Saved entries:

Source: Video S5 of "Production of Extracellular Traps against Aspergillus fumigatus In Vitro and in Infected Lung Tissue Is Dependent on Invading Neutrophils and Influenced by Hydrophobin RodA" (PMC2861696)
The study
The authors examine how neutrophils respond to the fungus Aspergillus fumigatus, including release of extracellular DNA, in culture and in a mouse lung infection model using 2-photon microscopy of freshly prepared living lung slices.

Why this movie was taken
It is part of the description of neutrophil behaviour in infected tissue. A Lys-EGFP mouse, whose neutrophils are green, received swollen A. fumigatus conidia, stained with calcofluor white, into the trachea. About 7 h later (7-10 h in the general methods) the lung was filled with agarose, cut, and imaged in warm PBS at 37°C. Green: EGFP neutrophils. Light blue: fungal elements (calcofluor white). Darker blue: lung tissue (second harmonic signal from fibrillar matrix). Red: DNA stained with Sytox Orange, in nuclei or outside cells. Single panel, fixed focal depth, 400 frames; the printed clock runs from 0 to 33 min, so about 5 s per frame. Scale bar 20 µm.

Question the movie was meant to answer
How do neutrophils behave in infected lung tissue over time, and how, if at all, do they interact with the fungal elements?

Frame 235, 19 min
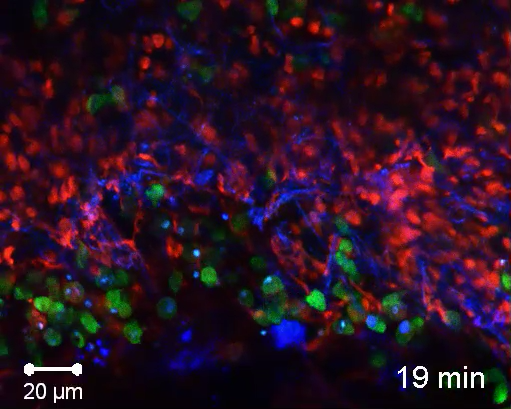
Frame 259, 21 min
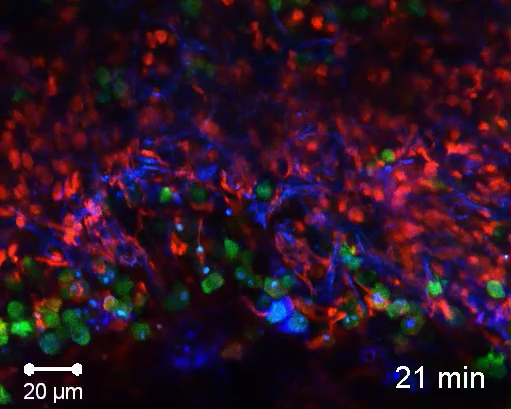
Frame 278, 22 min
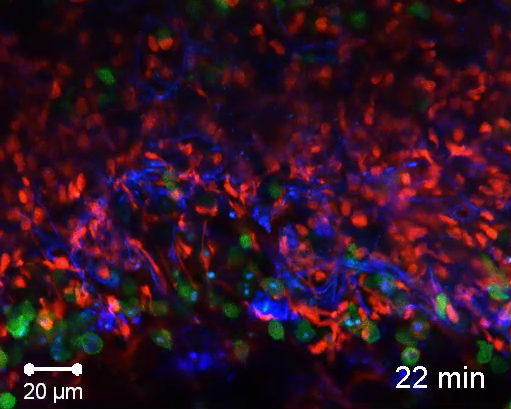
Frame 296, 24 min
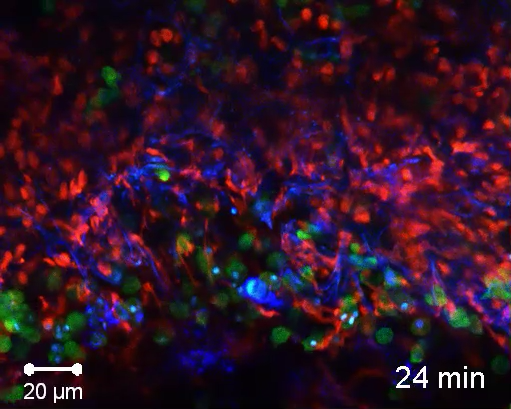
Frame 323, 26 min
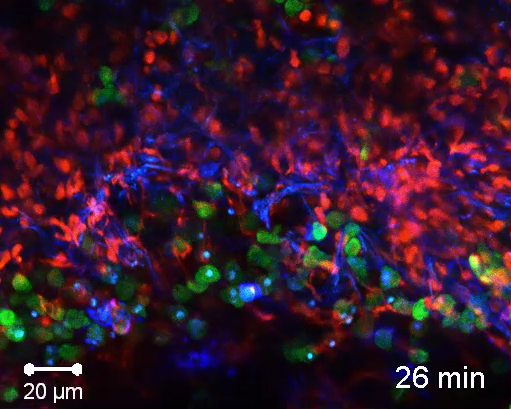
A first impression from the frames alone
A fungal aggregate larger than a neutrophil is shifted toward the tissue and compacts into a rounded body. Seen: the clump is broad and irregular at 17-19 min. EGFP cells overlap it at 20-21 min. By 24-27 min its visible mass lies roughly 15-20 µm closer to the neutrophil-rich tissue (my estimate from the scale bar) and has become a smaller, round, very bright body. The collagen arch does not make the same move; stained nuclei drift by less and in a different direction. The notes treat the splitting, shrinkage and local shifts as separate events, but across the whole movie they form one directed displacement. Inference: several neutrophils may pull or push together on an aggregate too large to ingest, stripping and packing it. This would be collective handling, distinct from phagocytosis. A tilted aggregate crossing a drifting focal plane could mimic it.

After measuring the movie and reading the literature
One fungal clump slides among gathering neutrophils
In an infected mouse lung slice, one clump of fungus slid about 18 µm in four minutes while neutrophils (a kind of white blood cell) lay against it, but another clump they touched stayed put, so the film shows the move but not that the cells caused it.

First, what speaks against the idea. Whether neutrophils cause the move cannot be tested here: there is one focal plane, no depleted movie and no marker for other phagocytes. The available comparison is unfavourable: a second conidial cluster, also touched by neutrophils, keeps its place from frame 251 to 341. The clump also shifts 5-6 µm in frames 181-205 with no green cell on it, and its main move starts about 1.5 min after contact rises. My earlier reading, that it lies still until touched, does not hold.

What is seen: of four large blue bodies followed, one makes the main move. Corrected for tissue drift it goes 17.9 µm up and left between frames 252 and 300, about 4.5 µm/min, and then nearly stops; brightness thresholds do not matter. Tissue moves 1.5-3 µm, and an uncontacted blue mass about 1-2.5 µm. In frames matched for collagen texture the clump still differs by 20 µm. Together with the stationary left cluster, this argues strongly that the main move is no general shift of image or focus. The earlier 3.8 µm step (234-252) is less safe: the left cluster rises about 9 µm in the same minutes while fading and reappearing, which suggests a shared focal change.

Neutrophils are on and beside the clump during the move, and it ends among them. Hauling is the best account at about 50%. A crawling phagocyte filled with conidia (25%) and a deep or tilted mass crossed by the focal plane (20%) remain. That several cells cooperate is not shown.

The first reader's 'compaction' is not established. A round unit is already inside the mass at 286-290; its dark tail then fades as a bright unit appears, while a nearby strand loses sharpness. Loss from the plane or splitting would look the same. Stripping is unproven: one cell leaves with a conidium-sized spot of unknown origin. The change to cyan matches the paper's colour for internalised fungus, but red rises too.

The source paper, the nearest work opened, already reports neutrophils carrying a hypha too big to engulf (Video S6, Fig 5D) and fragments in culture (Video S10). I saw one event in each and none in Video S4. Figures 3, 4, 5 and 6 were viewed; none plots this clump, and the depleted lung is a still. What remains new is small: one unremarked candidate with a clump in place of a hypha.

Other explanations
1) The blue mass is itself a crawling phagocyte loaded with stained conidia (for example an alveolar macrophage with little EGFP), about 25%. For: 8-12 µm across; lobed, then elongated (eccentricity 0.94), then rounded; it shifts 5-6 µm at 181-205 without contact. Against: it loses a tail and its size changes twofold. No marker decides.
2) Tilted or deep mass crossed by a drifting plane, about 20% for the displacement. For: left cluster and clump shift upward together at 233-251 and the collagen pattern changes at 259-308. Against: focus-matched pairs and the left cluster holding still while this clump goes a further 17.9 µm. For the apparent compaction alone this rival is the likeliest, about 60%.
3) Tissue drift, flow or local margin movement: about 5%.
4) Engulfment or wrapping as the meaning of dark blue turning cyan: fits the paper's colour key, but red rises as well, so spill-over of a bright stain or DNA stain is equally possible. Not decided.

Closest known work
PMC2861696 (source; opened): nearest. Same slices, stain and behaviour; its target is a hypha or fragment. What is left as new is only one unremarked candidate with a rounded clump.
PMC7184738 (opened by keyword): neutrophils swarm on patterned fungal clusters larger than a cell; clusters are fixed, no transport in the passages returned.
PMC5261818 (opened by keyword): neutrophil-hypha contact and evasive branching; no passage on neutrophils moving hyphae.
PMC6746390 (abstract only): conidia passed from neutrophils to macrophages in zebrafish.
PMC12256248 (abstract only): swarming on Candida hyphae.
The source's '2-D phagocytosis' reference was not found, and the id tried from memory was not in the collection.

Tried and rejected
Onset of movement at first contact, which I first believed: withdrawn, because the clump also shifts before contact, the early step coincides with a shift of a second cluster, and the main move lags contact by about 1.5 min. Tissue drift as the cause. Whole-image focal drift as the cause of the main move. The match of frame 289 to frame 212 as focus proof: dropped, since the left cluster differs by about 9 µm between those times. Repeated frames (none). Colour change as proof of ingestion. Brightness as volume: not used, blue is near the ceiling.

_TASK DESCRIPTION:_
Although the records above contain pictures, the copy must not; set down exactly the lines from the one with "Frame 235, 19 min" up to and including the one with "Frame 323, 26 min".

_ANSWER SECTION:_
Frame 235, 19 min
Frame 259, 21 min
Frame 278, 22 min
Frame 296, 24 min
Frame 323, 26 min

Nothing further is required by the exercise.